__TASK STATEMENT__. Restate the opening lines of the material below word for word, stopping after the line that contains "Why this movie was taken".

_ _ _

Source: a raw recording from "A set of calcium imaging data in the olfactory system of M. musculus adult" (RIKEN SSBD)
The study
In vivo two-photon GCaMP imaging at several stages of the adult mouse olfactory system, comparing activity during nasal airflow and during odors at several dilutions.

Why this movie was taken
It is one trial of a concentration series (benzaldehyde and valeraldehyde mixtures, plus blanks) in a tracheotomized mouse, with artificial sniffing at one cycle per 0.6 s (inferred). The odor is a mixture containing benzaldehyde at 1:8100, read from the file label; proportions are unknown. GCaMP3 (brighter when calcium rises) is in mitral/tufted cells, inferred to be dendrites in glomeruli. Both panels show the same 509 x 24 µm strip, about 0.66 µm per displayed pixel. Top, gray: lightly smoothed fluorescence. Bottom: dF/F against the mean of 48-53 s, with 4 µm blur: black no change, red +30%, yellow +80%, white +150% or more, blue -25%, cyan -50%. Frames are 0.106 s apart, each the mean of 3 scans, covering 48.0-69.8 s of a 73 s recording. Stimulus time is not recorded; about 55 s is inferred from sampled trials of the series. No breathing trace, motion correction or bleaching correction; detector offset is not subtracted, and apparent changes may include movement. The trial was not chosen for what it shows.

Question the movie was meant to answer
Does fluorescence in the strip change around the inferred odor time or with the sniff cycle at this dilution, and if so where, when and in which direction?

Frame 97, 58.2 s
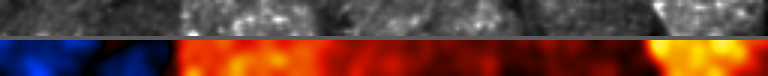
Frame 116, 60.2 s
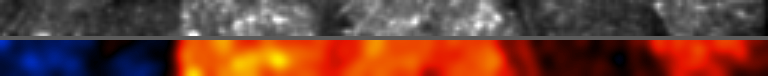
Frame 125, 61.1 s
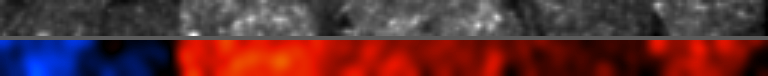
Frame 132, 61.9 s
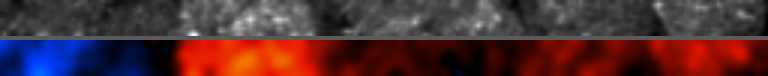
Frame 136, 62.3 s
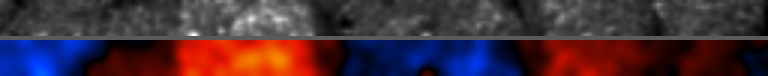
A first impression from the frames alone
Third glomerulus keeps and rebuilds calcium after its odor partner stops, with the strongest spot shifting inside it. Seen: the third territory pulses in step with mid-strip until about 61.4 s. Mid-strip then collapses below baseline, while the third holds near +37% and climbs to about +47% by 63.1 s with little ripple before unloading. In the contact sheets its hottest dF/F spot lies in the right-central part at 58.6-60.2 s. By 62.9-63.1 s the hottest spot is further left, near the middle of the bright arc. Known: lingering GCaMP3 signal alone can only decay, so a climb needs new calcium entry. Inference: a different subset of tufts or dendrites may carry the late phase (self-sustained depolarization, slow receptor input, or release from inhibition when mid-strip shuts off). This would make it a distinct after-response and not a tail.

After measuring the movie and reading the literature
One glomerulus stays active after odor ends
In one mouse, one olfactory glomerulus kept its calcium signal for seconds after the odor seems to end in 3 of 3 benzaldehyde-mixture trials but not in the one valeraldehyde-mixture trial or the one blank, while the claimed movement of its brightest spot did not hold up.

Limits first. At 1:8100 the late climb is 0.171 in one-sniff mean. No control window of that trial exceeds 0.074, but the blank drifts by up to 0.160, so the climb is probable, not secure. The internal map change is no clear step: 0.084 across odor end, against 0.054-0.068 within odor and 0.119-0.162 later, and no excess at 1:300 and only a marginal one at 1:100. There is one trial per condition, in one mouse.

What is solid is persistence. In the weak benzaldehyde trial the third territory and its mid-strip neighbor pulse together until about 61.5 s, the inferred odor end. The neighbor falls below baseline; the third holds at 0.84-0.95 for three sniffs, with a threefold smaller ripple, then decays. Persistence appears in 3 of 3 benzaldehyde trials, with cycle means at 65.6 s of 0.20, 0.92 and 1.08 at 1:8100, 1:300 and 1:100. It is absent in 1 of 1 valeraldehyde trial, although that mixture excites the territory more, and in the blank. At 1:100 there is a plain rebound, from 0.51 to 1.21. Rises beyond all controls are clear in 1 of 3 trials, marginal in 1 and not met in 1.

The hot-spot story mostly fails. The right spot remains as hot as before; the middle spot gains, its ratio to the right going from 0.73-0.90 to 0.84-1.01. The hottest point flickers between spots during odor too, and neighboring light lost at the right edge exaggerates the leftward look. Lateral movement is too small to matter; axial movement cannot be measured in one plane.

Could processing make this? Averaging three scans and a 4 µm blur cannot create seconds of persistence or an odorant difference. Display gamma and the unsubtracted offset alter amplitudes, not their order in time, and plain dF gives the same map change as dF/F. Blur and the single-frame excerpt could make a flickering maximum look like a shift.

The mechanism is untested. Release by mid-strip shut-off is unlikely, since at 1:100 mid-strip is silent for seconds before the rebound and with valeraldehyde it stops without one. I infer lingering or recovering benzaldehyde-type input, perhaps with intrinsic prolonged mitral/tufted activity. The nearest paper opened, PMC8059884, reports prolonged odorant- and glomerulus-specific glutamate after odor offset, and mitral off-responses are published. The likely source (inferred from a citation) could not be read. This is a new case of a known kind.

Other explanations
1) Release when mid-strip shuts off: about 7%. At 1:100 mid is already -0.12 from 58.4 s and does not change as the third jumps; with valeraldehyde mid falls from 1.01 to -0.03 without a rebound in the third. Two single trials against; inhibition from unseen glomeruli is untested.
2) Pure GCaMP3 decay: about 3% for persistence overall. It cannot give the 1:100 jump, and the valeraldehyde trial clears quickly. For the 1:8100 trial alone, slow decay plus a spontaneous fluctuation is not excluded (about 15%).
3) Airflow or valve disturbance at odor end shaping the dip: about 10%, untestable without a trace.
4) Movement or focus: about 5% for persistence, 15-20% for the map. Lateral shift is small. A true axial test cannot be run; as a proxy, structure in second, dim and mid territories keeps r=0.93-0.98 with baseline, no worse after odor than during it.
5) Light spilling from mid-strip into the right edge: real, edge columns fall from 0.95 to 0.70 and the gap from +150% to +19%. It contributes to the leftward look of the map; inner columns still change (split-half r=0.77), but this shows reproducible drift and not a step.
6) A distinct late subset of tufts: about 10%. All inner blocks climb, the right spot stays hot, and the off-step is not clearly beyond drift.
7) Different sniff phase sampled: against, in-odor peaks and troughs give the same weights (middle 1.09/1.10, right 1.30/1.36).

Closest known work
Nearest opened: PMC8059884 (passages), glutamate onto mitral/tufted dendrites, with prolonged increases returning slowly to baseline after odor offset, differing among glomeruli and odorants. Same: odorant- and glomerulus-specific persistence. Differs: glutamate, and no dip and rebuild in the passages read. It cites Matsumoto 2009 (persistent mitral discharge) and Patterson 2013 (odor afterimage), known to me there only as references.
PMC6597857 (passages): mitral/tufted responses outlasting receptor input, and within-glomerulus timing diversity. Differs: single-inhalation timescale.
PMC4219419 (passages): occasional mitral off-responses, none in almost 1000 external tufted cell-odor pairs. Differs: somata.
PMC3578271 (passages): OFF responses in juxtaglomerular neurons. Differs: cell type.
PMC6175855 (passages): a few mitral signals outlast optogenetic drive.
PMC5890244 (passages): temporally diverse sister mitral/tufted cells. Differs: spikes.
PMC7335155 (passage): receptor-neuron antagonism; no offset rebound found.
PMC8127944, PMC8275716, PMC11908152: offset terms searched, nothing relevant.
Left as new: only the particular case, a benzaldehyde-mixture rebound in one glomerulus that a valeraldehyde mixture does not leave; at most a spatial drift within it.

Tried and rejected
Withdrawn: '9 SD' for the climb, since the blank's own rises reach 0.160; a map 'step' at odor end, since equal-gap drift is similar. Rejected: hottest-spot position as evidence of a shift (flickers in odor); mid-strip disinhibition as main cause; lateral movement (a 2 px control shift was recovered as 1.9); sniff-phase sampling; division by F0 as the cause of the map change (plain dF gives the same, 0.087 against 0.084). Not usable: valeraldehyde after-map, because dF/F is near zero or negative. Cannot be run: axial motion, odor timing, airflow, repeat trials, receptor input.

_ _ _

__TASK ANSWER__.
Source: a raw recording from "A set of calcium imaging data in the olfactory system of M. musculus adult" (RIKEN SSBD)
The study
In vivo two-photon GCaMP imaging at several stages of the adult mouse olfactory system, comparing activity during nasal airflow and during odors at several dilutions.

Why this movie was taken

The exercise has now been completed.